(Stored data)
================================
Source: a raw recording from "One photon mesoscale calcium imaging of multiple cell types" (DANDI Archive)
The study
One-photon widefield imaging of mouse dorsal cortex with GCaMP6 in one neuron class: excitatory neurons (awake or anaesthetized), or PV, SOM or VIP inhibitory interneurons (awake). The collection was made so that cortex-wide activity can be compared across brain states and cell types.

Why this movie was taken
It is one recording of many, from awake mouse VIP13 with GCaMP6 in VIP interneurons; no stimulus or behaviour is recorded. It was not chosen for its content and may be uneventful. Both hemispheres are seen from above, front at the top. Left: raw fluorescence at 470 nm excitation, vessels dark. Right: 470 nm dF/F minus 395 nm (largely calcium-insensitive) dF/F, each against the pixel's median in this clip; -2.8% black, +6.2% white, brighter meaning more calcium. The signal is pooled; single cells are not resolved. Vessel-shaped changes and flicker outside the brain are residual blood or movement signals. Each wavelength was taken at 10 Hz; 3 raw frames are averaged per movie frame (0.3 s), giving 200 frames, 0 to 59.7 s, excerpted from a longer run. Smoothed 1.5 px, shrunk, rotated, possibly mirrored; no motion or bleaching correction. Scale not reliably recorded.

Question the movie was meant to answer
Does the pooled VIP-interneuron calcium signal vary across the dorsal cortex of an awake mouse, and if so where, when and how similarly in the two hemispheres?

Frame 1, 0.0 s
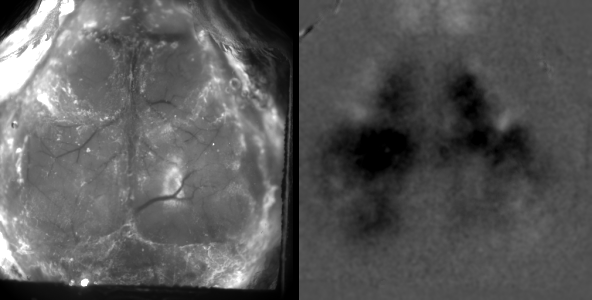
VIP interneurons across the dorsal cortex begin this clip in a patchy low-calcium state. They sit mostly in the upper layers and, in other studies, receive long-range cortical and cholinergic input (PMC8867699) and often become more active with arousal or locomotion. They mainly inhibit SOM interneurons, which releases pyramidal cells from inhibition, so a change in VIP activity can alter how strongly a local circuit responds. GCaMP6 brightens as calcium enters firing cells, and here it pools many cell bodies and processes. The recording asks whether this signal rises and falls together across areas and hemispheres in an awake mouse.

Both hemispheres lie either side of the dark midline vessels. Relative to each pixel's median, calcium is reduced in paired frontal, probably motor, strips and in more posterior lateral cortex, probably somatosensory. The lateral deficit is broad and deep in one hemisphere but smaller and broken up in the other, so the pattern is bilateral but unequal. Medial and most posterior cortex stay near their medians, apart from a weaker dip behind the stronger lateral patch. These dips mean less calcium than is typical for the clip, not silence. They probably reflect a lull in VIP firing: the 470 nm signal itself is down there by about 1.7% while the implied blood-tracking reference is near its median, so blood is an unlikely cause. One frame cannot show whether activity is falling or recovering.

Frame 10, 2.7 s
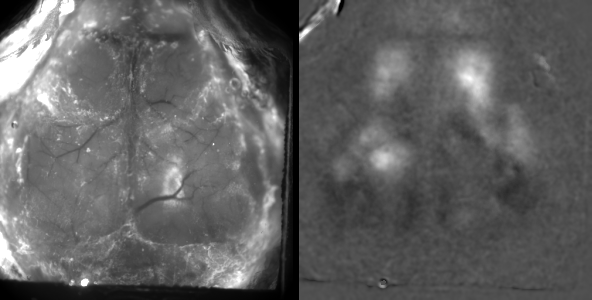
VIP interneurons come out of the opening lull region by region, frontal cortex first. Both frontal, probably motor, patches cross from below to above their medians within 0.6 s and climb, after a brief sag, to a maximum near 2.1 s. The patch is about twice as strong in the hemisphere whose lateral dip was shallower. More posterior lateral cortex stays low until 2.4 s, even as small lateral-edge patches brighten on both sides. Calcium then rises within 0.3 s in one probable somatosensory focus, in the hemisphere that had the deeper dip, where a faint spot had appeared at 1.5 s. The matching site opposite only returns towards its median.

The frontal populations therefore probably share a bilateral drive, while the sensory focus receives more one-sided input. Flicker outside the brain grows at 2.4–2.7 s, suggesting that the mouse moved; touch or movement feedback could recruit that focus, though motion may add to the signal. The frontal rise began about two seconds earlier, so this movement alone does not explain it.

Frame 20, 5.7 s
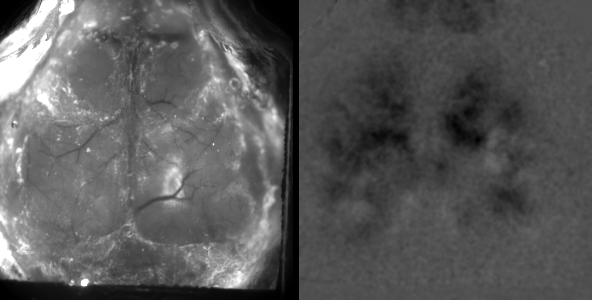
VIP interneurons pass activity from frontal to lateral cortex, then fall into a new bilateral lull. Frontal, probably motor, calcium fades first, more slowly in the hemisphere where it had been stronger, while paired dips open just behind it by 3.3 s. The one-sided sensory focus also weakens, but lateral cortex opposite rises from 3.6 s and peaks at 4.2–4.5 s, when the first side rebounds as two patches. Sensory recruitment is therefore bilateral but staggered, so my one-sided input reading was too strong. Flicker outside the brain has largely subsided by then, making a motion artefact less likely; delayed movement feedback or spread between connected areas remains possible.

By 5.7 s lateral calcium has faded, and the paired dips have spread forward and, on the first side, sideways. Less excitatory or arousal-related drive probably contributes. Delayed blood inflow does not explain the 5.7 s dips, because the implied reference is slightly raised there. Paired patches ahead of cortex, probably the olfactory bulbs, darken from 3.6 s with almost no change in the reference, so they probably report falling calcium in the bulbs' own VIP-expressing interneurons (weak VIP labelling is reported in some bulb interneurons, PMC11379389) rather than blood.

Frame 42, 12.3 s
================================
Requirement
Render the data above verbatim and without pictures.

Problem solution
Source: a raw recording from "One photon mesoscale calcium imaging of multiple cell types" (DANDI Archive)
The study
One-photon widefield imaging of mouse dorsal cortex with GCaMP6 in one neuron class: excitatory neurons (awake or anaesthetized), or PV, SOM or VIP inhibitory interneurons (awake). The collection was made so that cortex-wide activity can be compared across brain states and cell types.

Why this movie was taken
It is one recording of many, from awake mouse VIP13 with GCaMP6 in VIP interneurons; no stimulus or behaviour is recorded. It was not chosen for its content and may be uneventful. Both hemispheres are seen from above, front at the top. Left: raw fluorescence at 470 nm excitation, vessels dark. Right: 470 nm dF/F minus 395 nm (largely calcium-insensitive) dF/F, each against the pixel's median in this clip; -2.8% black, +6.2% white, brighter meaning more calcium. The signal is pooled; single cells are not resolved. Vessel-shaped changes and flicker outside the brain are residual blood or movement signals. Each wavelength was taken at 10 Hz; 3 raw frames are averaged per movie frame (0.3 s), giving 200 frames, 0 to 59.7 s, excerpted from a longer run. Smoothed 1.5 px, shrunk, rotated, possibly mirrored; no motion or bleaching correction. Scale not reliably recorded.

Question the movie was meant to answer
Does the pooled VIP-interneuron calcium signal vary across the dorsal cortex of an awake mouse, and if so where, when and how similarly in the two hemispheres?

Frame 1, 0.0 s
VIP interneurons across the dorsal cortex begin this clip in a patchy low-calcium state. They sit mostly in the upper layers and, in other studies, receive long-range cortical and cholinergic input (PMC8867699) and often become more active with arousal or locomotion. They mainly inhibit SOM interneurons, which releases pyramidal cells from inhibition, so a change in VIP activity can alter how strongly a local circuit responds. GCaMP6 brightens as calcium enters firing cells, and here it pools many cell bodies and processes. The recording asks whether this signal rises and falls together across areas and hemispheres in an awake mouse.

Both hemispheres lie either side of the dark midline vessels. Relative to each pixel's median, calcium is reduced in paired frontal, probably motor, strips and in more posterior lateral cortex, probably somatosensory. The lateral deficit is broad and deep in one hemisphere but smaller and broken up in the other, so the pattern is bilateral but unequal. Medial and most posterior cortex stay near their medians, apart from a weaker dip behind the stronger lateral patch. These dips mean less calcium than is typical for the clip, not silence. They probably reflect a lull in VIP firing: the 470 nm signal itself is down there by about 1.7% while the implied blood-tracking reference is near its median, so blood is an unlikely cause. One frame cannot show whether activity is falling or recovering.

Frame 10, 2.7 s
VIP interneurons come out of the opening lull region by region, frontal cortex first. Both frontal, probably motor, patches cross from below to above their medians within 0.6 s and climb, after a brief sag, to a maximum near 2.1 s. The patch is about twice as strong in the hemisphere whose lateral dip was shallower. More posterior lateral cortex stays low until 2.4 s, even as small lateral-edge patches brighten on both sides. Calcium then rises within 0.3 s in one probable somatosensory focus, in the hemisphere that had the deeper dip, where a faint spot had appeared at 1.5 s. The matching site opposite only returns towards its median.

The frontal populations therefore probably share a bilateral drive, while the sensory focus receives more one-sided input. Flicker outside the brain grows at 2.4–2.7 s, suggesting that the mouse moved; touch or movement feedback could recruit that focus, though motion may add to the signal. The frontal rise began about two seconds earlier, so this movement alone does not explain it.

Frame 20, 5.7 s
VIP interneurons pass activity from frontal to lateral cortex, then fall into a new bilateral lull. Frontal, probably motor, calcium fades first, more slowly in the hemisphere where it had been stronger, while paired dips open just behind it by 3.3 s. The one-sided sensory focus also weakens, but lateral cortex opposite rises from 3.6 s and peaks at 4.2–4.5 s, when the first side rebounds as two patches. Sensory recruitment is therefore bilateral but staggered, so my one-sided input reading was too strong. Flicker outside the brain has largely subsided by then, making a motion artefact less likely; delayed movement feedback or spread between connected areas remains possible.

By 5.7 s lateral calcium has faded, and the paired dips have spread forward and, on the first side, sideways. Less excitatory or arousal-related drive probably contributes. Delayed blood inflow does not explain the 5.7 s dips, because the implied reference is slightly raised there. Paired patches ahead of cortex, probably the olfactory bulbs, darken from 3.6 s with almost no change in the reference, so they probably report falling calcium in the bulbs' own VIP-expressing interneurons (weak VIP labelling is reported in some bulb interneurons, PMC11379389) rather than blood.

Frame 42, 12.3 s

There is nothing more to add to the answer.